No, I don’t actually believe that. In all seriousness, this was just a practice exercise and a half-decent excuse for a blog. Happily, I learned some new things along the way, such as dplyr’s helpful helper functions vars(), and funs(). Both expanded my understanding of the #tidyverse and helped abstract my thinking across columns.

In short, we started with a data frame where each row was a student id, term, course, section, and grade. The goal was to reshape the idea into percentiles of each grade earned for each section.

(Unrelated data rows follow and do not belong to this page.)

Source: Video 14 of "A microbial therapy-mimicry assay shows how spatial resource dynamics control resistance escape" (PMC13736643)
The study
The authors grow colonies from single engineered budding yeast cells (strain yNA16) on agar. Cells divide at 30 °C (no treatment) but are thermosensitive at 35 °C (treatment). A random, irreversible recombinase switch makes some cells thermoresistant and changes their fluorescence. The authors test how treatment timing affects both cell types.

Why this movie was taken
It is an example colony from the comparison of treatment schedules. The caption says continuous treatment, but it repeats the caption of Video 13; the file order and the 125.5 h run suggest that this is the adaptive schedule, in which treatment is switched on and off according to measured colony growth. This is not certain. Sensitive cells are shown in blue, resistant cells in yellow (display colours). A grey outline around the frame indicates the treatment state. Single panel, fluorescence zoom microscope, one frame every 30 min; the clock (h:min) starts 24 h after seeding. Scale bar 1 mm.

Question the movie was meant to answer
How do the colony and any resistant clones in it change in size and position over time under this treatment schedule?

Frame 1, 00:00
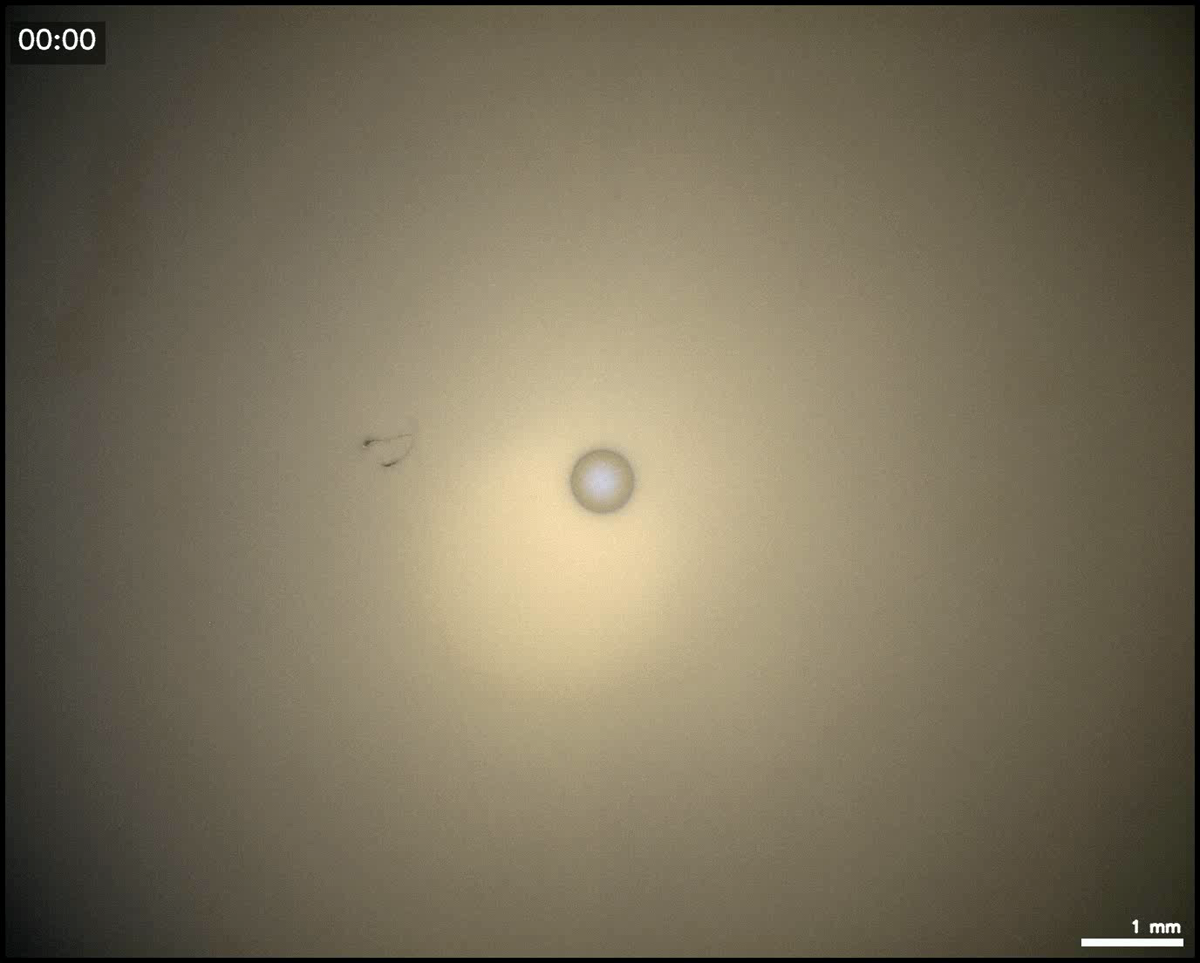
The system is a clonal population of budding yeast descended from one engineered yNA16 cell and held together on agar as a dome. Budding cells push their neighbours outward. In yeast colonies generally, cells at the rim have the best access to nutrients and free space, so they contribute most to later expansion, while crowded interior cells slow down. Each sensitive cell can divide at 30 °C but is impaired at 35 °C. At random, a recombinase can irreversibly rearrange its DNA, giving a heritable thermoresistant state with a different fluorescent reporter. Heat should therefore restrain sensitive cells, but it may also free resistant descendants from competition for space and nutrients. The experiment asks how treatment timing shifts that balance.

Now, 24 h after seeding, the founder's descendants form a compact, nearly circular colony about 0.6 mm across, as expected if growth has been similar on all sides. That probably represents tens of thousands of cells or more. The sensitive-cell reporter is strongest in the centre, where the dome is probably thickest. No resistant sector is distinguishable, though a few switched cells could be hidden by the bright agar background in the resistant channel. No grey treatment outline is evident, so the colony is probably still at the permissive temperature.

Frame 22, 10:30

If you’d like to follow along and explore on your own, Kelly and Nida very helpfully published the sample data available through the url below.

Script:

library(tidyverse)
library(haven)

url <- "http://www.kellywahl.com/CAIR2016/Course_Offering_Enrollments_with_Grades_CAIR.sav"
destfile <- "cair2016_kmeans.sav"
if (!file.exists(destfile)) {
  download.file(url, destfile)
}
cair_data <- read_sav("cair2016_kmeans.sav")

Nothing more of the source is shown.